*What you should do*: Take every line from the entries below that includes the word "human" and copy it.

*Items from a dataset*:
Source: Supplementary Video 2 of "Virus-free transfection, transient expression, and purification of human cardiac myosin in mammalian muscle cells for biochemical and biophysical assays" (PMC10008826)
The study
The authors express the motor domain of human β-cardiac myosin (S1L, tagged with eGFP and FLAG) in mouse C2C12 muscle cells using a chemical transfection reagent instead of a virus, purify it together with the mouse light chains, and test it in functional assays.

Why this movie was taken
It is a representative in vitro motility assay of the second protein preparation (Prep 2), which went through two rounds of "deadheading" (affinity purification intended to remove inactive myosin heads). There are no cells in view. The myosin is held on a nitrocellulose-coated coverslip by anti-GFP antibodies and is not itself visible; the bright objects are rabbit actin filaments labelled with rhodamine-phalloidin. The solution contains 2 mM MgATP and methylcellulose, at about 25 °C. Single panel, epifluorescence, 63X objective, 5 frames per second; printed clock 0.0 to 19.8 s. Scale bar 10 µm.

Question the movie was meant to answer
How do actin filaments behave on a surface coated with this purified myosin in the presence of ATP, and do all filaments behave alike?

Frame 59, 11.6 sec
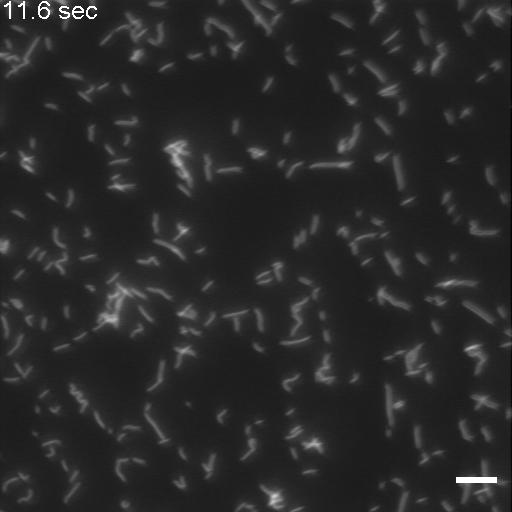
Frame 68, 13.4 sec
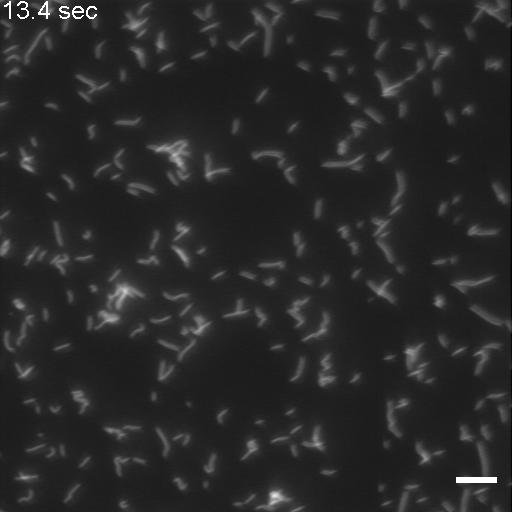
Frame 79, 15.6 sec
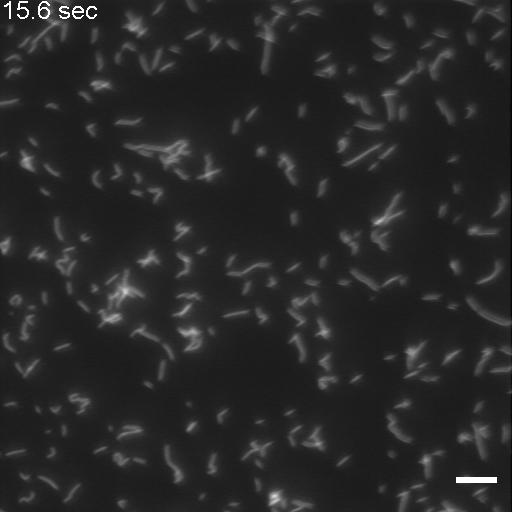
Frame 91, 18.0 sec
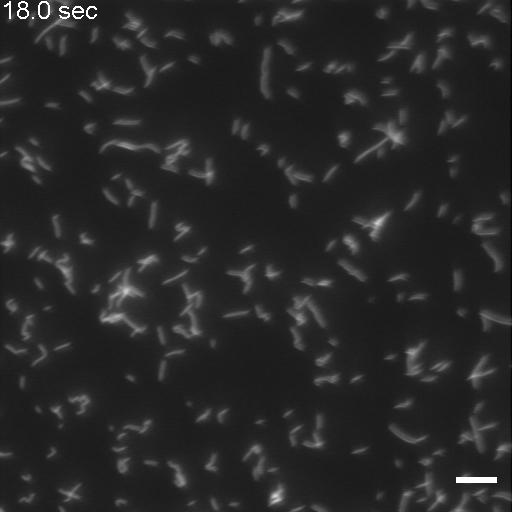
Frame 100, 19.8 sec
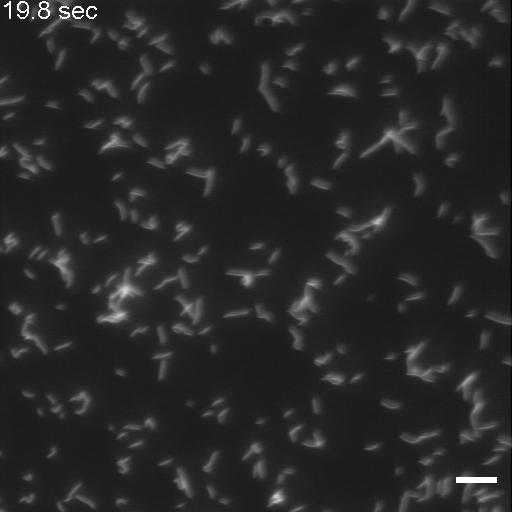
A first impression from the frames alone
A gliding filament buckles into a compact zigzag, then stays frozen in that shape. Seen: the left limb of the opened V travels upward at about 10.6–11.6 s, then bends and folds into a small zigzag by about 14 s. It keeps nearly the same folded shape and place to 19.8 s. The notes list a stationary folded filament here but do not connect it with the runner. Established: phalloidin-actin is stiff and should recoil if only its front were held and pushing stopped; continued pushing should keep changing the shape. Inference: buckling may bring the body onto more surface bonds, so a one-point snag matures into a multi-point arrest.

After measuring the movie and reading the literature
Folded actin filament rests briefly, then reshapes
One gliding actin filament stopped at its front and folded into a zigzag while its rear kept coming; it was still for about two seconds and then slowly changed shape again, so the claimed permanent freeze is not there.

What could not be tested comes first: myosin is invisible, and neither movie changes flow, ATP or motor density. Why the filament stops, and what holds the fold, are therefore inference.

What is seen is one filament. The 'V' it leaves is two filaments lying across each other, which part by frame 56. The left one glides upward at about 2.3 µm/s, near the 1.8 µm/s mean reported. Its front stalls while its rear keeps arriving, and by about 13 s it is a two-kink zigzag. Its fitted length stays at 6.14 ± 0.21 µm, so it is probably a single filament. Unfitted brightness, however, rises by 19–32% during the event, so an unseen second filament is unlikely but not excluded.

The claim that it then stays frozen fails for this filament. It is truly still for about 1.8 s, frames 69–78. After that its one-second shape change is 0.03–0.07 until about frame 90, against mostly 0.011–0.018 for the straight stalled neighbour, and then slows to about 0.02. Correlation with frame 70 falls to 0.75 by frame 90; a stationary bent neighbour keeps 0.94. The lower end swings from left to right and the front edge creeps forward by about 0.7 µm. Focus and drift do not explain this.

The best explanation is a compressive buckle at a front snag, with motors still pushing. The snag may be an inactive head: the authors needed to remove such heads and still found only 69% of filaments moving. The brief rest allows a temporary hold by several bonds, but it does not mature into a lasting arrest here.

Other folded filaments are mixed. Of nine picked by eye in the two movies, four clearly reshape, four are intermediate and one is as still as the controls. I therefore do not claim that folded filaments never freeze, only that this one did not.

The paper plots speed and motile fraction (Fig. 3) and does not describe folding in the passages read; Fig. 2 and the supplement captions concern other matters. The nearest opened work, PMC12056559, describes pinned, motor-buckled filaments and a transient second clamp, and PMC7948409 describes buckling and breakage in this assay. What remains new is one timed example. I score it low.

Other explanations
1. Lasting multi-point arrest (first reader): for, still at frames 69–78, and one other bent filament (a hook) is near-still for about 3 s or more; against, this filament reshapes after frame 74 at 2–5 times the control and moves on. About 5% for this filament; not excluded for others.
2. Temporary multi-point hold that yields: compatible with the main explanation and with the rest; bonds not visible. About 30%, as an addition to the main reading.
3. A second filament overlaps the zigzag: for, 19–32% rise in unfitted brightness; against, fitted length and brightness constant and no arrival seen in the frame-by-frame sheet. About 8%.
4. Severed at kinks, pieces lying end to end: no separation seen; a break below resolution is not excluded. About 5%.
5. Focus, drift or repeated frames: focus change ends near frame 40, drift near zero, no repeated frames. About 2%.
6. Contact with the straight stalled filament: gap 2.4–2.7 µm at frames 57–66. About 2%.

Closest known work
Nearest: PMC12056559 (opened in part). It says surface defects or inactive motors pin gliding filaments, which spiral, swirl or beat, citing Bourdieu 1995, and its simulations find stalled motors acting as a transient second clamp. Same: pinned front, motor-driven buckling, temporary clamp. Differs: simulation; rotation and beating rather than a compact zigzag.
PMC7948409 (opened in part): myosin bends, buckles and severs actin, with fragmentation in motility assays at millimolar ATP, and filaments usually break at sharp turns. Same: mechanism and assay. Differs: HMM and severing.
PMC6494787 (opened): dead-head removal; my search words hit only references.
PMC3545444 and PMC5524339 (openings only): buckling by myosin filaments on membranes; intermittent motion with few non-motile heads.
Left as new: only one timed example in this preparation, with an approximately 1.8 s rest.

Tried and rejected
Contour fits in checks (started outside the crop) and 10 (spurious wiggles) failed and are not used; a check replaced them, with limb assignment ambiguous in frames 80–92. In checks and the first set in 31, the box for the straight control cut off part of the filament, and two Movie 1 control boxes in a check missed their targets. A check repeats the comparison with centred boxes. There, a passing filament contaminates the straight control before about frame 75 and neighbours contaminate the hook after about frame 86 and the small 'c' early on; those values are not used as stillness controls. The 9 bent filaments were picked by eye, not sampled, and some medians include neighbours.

--

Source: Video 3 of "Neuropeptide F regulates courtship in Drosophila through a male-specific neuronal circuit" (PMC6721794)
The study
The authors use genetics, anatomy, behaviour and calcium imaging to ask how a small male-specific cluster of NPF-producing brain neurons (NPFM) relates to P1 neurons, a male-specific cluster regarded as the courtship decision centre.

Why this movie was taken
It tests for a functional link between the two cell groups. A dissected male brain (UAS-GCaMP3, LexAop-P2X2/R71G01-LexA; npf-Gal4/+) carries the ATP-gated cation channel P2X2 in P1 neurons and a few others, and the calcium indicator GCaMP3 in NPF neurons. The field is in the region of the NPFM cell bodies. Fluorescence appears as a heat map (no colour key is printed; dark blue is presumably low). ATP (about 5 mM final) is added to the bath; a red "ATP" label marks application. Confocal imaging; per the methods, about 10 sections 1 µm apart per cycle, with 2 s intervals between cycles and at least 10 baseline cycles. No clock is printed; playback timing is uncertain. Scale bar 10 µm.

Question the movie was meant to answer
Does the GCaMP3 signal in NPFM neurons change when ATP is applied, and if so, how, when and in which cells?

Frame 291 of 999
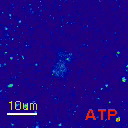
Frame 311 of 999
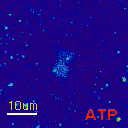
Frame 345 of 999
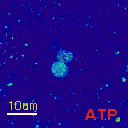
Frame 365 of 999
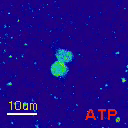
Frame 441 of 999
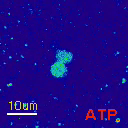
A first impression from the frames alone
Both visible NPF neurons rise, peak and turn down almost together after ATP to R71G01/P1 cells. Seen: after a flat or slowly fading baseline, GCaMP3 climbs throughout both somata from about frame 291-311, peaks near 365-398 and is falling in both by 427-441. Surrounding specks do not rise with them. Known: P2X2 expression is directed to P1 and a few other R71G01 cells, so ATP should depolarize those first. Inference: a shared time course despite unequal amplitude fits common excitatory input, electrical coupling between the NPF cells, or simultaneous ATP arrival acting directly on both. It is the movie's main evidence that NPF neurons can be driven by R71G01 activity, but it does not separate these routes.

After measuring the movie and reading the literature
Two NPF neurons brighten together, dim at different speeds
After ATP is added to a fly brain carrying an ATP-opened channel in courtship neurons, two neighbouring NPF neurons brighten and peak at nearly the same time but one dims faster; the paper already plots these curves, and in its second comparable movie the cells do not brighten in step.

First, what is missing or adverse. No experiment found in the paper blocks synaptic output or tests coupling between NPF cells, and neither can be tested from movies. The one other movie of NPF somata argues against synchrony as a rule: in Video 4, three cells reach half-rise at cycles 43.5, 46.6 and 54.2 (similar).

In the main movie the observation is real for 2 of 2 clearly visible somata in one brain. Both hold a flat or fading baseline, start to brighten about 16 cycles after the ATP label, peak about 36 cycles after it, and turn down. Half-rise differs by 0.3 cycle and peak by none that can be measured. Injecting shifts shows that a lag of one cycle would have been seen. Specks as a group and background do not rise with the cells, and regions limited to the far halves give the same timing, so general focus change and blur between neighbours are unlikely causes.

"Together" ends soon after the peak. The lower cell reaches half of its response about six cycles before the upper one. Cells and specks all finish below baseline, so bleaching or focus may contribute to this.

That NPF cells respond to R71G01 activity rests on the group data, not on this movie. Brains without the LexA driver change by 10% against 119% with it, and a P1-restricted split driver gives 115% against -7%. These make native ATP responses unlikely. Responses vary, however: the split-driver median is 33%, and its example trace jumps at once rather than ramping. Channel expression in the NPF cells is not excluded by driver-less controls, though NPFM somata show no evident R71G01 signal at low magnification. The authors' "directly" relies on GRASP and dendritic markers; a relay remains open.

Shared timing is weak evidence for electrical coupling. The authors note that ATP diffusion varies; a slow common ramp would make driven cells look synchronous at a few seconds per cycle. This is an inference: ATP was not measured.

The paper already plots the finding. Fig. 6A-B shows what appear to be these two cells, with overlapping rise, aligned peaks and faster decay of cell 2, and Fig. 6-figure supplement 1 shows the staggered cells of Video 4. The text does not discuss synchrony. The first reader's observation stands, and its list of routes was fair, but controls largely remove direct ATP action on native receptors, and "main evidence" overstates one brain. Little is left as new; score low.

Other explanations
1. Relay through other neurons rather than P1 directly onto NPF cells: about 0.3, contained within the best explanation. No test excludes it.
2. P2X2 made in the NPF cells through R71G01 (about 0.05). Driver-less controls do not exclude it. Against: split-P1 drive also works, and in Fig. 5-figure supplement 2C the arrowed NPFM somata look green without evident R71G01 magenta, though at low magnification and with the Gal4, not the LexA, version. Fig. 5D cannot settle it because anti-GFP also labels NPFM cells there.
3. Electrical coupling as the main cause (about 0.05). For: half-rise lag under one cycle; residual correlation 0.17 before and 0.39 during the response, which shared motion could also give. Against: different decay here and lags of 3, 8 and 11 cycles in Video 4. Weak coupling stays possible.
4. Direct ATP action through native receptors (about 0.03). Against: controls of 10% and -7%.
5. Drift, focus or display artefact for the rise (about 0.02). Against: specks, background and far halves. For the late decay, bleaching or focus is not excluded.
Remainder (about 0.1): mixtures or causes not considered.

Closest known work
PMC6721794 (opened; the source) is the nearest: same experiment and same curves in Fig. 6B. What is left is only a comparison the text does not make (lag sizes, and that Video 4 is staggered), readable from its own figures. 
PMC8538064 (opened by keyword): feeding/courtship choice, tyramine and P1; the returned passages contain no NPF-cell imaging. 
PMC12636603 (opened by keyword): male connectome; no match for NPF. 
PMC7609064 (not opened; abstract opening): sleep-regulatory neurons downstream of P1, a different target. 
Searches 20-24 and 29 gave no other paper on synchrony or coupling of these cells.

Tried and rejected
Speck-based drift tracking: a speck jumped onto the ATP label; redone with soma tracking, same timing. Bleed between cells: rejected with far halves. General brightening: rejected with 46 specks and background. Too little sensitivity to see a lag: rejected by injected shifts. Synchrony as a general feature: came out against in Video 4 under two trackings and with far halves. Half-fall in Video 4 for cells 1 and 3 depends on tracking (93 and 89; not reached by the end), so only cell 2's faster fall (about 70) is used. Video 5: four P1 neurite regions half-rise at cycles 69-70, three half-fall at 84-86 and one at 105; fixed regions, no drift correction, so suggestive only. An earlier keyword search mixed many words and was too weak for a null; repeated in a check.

*Response for this exercise*:
Source: Supplementary Video 2 of "Virus-free transfection, transient expression, and purification of human cardiac myosin in mammalian muscle cells for biochemical and biophysical assays" (PMC10008826)
The authors express the motor domain of human β-cardiac myosin (S1L, tagged with eGFP and FLAG) in mouse C2C12 muscle cells using a chemical transfection reagent instead of a virus, purify it together with the mouse light chains, and test it in functional assays.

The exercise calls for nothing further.